“That’s more like it,” he muttered as he settled back down to work. He sprayed the solvent on the wallpaper, then stepped back and set the timer on his smartwatch for five minutes.
When a Perry Como version of “O Little Town of Bethlehem” came on, he started singing along, purely out of instinct.
“O little town ... how still we see thee lie ...”
His deep voice echoed in the high-ceilinged first-floor rooms. Tilly crept out to the stair landing and sat down. It was George, the owner of the Crowe’s Nest and also of an impressive baritone singing voice. He was singing along with a radio, and she was suddenly filled with an ineffable mixture of nostalgia and yearning.
She whispered along with the words ...
And now she realized where she had heard that voice and who it belonged to.
He’d been a junior at Piney Point High, and she’d been a senior. He had brownish hair and a wispy attempt at a mustache and was so skinny he’d earned the hated nickname of Sticks.
Definitely, her unwitting landlord was Sticks Holloway, genius math prodigy who also possessed the loveliest baritone voice Tilly had ever heard. They’d been in high school glee club together—she a so-so soprano, he apparently the only nongay glee guy, whose very existence made him the target of an unending stream of torment from the alpha male jocks of Piney Point, including her future ex-husband, Denny.
Of course, Sticks wasn’t his real name. It was ... George. She nodded. George Holloway.
A certifiable math genius, he’d graduated a year early and entered MIT as a sophomore, at the tender age of sixteen.
Her phone lit up with an incoming call, and she pressed connect as she hurried back into the confines of her garret.
“Tilly, I’m so sorry,” Ruth said, sounding genuinely remorseful. “I just got your message. Don’t tell me you’re still hiding out in that attic.”
“My car’s dead.”
“You should have called Triple A,” Ruth said. “Or Uber. You can’t stay there indefinitely.”
“I don’t belong to Triple A. So where do you suggest I stay for the next two weeks?”
“I’d let you stay here, but ...”
“But you and Gina live in a two-bedroom cottage, and Dooley and Theo are coming home from boarding school. I get it.”
“They got home last night,” Ruth said. “They’re eating machines. I’d forgotten humans could consume that much food in twenty-four hours. What are we going to do about finding you a place to live?”
“Nothing, until I get paid after Christmas,” Tilly said, trying to tamp down the mounting despair she was feeling. “I just have to get through the next two weeks, until my new place is ready.”
“Denny owes you,” Ruth said fiercely. “He’s such a worm. This is all on him.”
“I told you I don’t want a dime from him.”
“Ugggh. When I think of all you went through with him, it makes me want to scream. Bad enough he was a liar and a cheat—he actually stole from you, Tilly. That house was half yours. More than half. You made the down payment, put all that work into it yourself, and then he sold it out from under you, and you walked away with nothing, just because the judge is one of his fishing buddies ...”

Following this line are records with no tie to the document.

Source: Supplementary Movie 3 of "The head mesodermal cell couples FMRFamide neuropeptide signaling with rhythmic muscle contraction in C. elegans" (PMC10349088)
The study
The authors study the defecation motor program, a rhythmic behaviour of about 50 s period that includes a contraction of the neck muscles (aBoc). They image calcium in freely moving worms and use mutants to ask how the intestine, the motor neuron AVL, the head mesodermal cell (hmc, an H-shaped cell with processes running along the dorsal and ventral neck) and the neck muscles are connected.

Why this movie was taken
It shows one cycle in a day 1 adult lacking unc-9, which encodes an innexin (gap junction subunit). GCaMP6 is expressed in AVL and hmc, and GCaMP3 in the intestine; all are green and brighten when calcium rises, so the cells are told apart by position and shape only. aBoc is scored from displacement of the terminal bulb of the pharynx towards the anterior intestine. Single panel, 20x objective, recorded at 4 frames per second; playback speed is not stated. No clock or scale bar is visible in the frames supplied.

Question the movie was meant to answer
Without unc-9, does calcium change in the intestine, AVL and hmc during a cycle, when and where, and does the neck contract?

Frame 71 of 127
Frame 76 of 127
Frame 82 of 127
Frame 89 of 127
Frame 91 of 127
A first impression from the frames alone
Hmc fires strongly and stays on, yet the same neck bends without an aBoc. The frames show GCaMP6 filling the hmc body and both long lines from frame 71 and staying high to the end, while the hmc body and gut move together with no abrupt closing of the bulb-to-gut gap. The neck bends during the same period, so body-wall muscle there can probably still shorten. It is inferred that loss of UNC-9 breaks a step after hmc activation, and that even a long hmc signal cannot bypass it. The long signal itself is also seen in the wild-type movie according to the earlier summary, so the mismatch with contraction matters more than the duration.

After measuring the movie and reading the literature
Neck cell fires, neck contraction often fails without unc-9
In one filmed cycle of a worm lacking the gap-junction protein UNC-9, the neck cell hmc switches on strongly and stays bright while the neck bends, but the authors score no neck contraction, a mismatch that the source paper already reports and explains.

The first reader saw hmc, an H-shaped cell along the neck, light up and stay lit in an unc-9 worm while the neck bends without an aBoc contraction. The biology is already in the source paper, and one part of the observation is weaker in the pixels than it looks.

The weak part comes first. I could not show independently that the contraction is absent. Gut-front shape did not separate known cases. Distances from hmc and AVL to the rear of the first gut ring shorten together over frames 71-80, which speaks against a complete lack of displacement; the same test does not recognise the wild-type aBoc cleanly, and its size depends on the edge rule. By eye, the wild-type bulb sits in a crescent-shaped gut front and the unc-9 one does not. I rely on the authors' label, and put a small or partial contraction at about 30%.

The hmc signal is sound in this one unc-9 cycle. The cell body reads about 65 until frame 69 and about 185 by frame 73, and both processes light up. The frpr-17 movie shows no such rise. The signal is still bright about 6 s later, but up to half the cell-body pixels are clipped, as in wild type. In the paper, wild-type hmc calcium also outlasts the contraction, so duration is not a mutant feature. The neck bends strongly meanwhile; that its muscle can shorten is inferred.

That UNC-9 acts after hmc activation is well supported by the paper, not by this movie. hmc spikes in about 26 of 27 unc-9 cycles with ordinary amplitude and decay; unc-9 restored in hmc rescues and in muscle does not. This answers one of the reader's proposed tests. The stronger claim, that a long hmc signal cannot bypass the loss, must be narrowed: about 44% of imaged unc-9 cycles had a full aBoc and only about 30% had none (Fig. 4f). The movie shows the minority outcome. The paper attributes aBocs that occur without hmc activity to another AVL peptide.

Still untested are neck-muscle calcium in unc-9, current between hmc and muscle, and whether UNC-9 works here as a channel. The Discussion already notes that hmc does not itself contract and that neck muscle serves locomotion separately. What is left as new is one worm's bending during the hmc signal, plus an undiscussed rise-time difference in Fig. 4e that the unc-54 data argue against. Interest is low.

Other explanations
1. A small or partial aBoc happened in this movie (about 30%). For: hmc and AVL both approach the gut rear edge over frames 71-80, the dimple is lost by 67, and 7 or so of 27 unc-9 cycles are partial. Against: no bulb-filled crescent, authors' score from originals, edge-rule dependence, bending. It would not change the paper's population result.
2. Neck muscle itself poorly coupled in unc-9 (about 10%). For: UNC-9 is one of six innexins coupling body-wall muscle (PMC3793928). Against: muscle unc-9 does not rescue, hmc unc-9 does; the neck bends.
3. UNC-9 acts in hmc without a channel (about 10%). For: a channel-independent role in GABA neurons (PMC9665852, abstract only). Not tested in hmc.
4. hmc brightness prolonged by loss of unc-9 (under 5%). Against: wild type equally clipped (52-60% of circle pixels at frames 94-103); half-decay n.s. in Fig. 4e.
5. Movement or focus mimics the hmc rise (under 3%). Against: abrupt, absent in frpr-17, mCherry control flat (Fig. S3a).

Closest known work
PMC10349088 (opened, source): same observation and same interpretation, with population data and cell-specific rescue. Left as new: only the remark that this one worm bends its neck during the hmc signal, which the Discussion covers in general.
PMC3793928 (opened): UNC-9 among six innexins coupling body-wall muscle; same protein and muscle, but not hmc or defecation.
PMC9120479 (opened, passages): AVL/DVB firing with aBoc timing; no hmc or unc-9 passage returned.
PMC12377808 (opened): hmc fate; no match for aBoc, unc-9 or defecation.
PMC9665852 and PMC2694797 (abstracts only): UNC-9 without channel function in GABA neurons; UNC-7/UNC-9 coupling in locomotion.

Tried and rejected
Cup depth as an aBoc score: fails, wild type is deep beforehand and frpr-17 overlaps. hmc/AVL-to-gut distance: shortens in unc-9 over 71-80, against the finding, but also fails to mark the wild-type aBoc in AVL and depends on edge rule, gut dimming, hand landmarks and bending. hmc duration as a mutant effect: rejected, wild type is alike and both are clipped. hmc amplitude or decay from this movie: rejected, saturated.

“If I have to live in a van down by the river for the rest of my life, I’m still better off than I was six months ago. So let’s change the subject. My phone battery is getting low, and there’s no outlet in the attic. Do me a favor: see what you can find out about Augustus Crowe.”
“Easy peasy.”
Tilly heard Ruth’s fingertips racing across a keyboard. Ruth was a ninja at ferreting out obscure or arcane data from the internet. She’d managed to track down Denny’s lastgirlfriend just on the basis of a blurry photo of the two of them on the girl’s best friend’s Facebook page. Within an hour, Ruth had the girl’s address, phone number, and place of employment—which, no big surprise, turned out to be a gentleman’s club called Bonerz.
“Got the obit,” Ruth said. “George Augustus Crowe. Died at his residence in Simpkinsville.” Ruth listed where he’d been born and raised and then the names of his surviving family, including a nephew named Peter George Holloway.
“I knew it,” Tilly exclaimed. “George is actually Sticks Holloway. Remember him? A year behind us in high school. Total rocket scientist type.”
“Doesn’t ring a bell,” Ruth said.
“Our senior year, Denny and his idiot pals mounted a write-in campaign to get George elected to the homecoming court.”
“Ohhhhh,” Ruth said. “Now I remember. That poor guy.”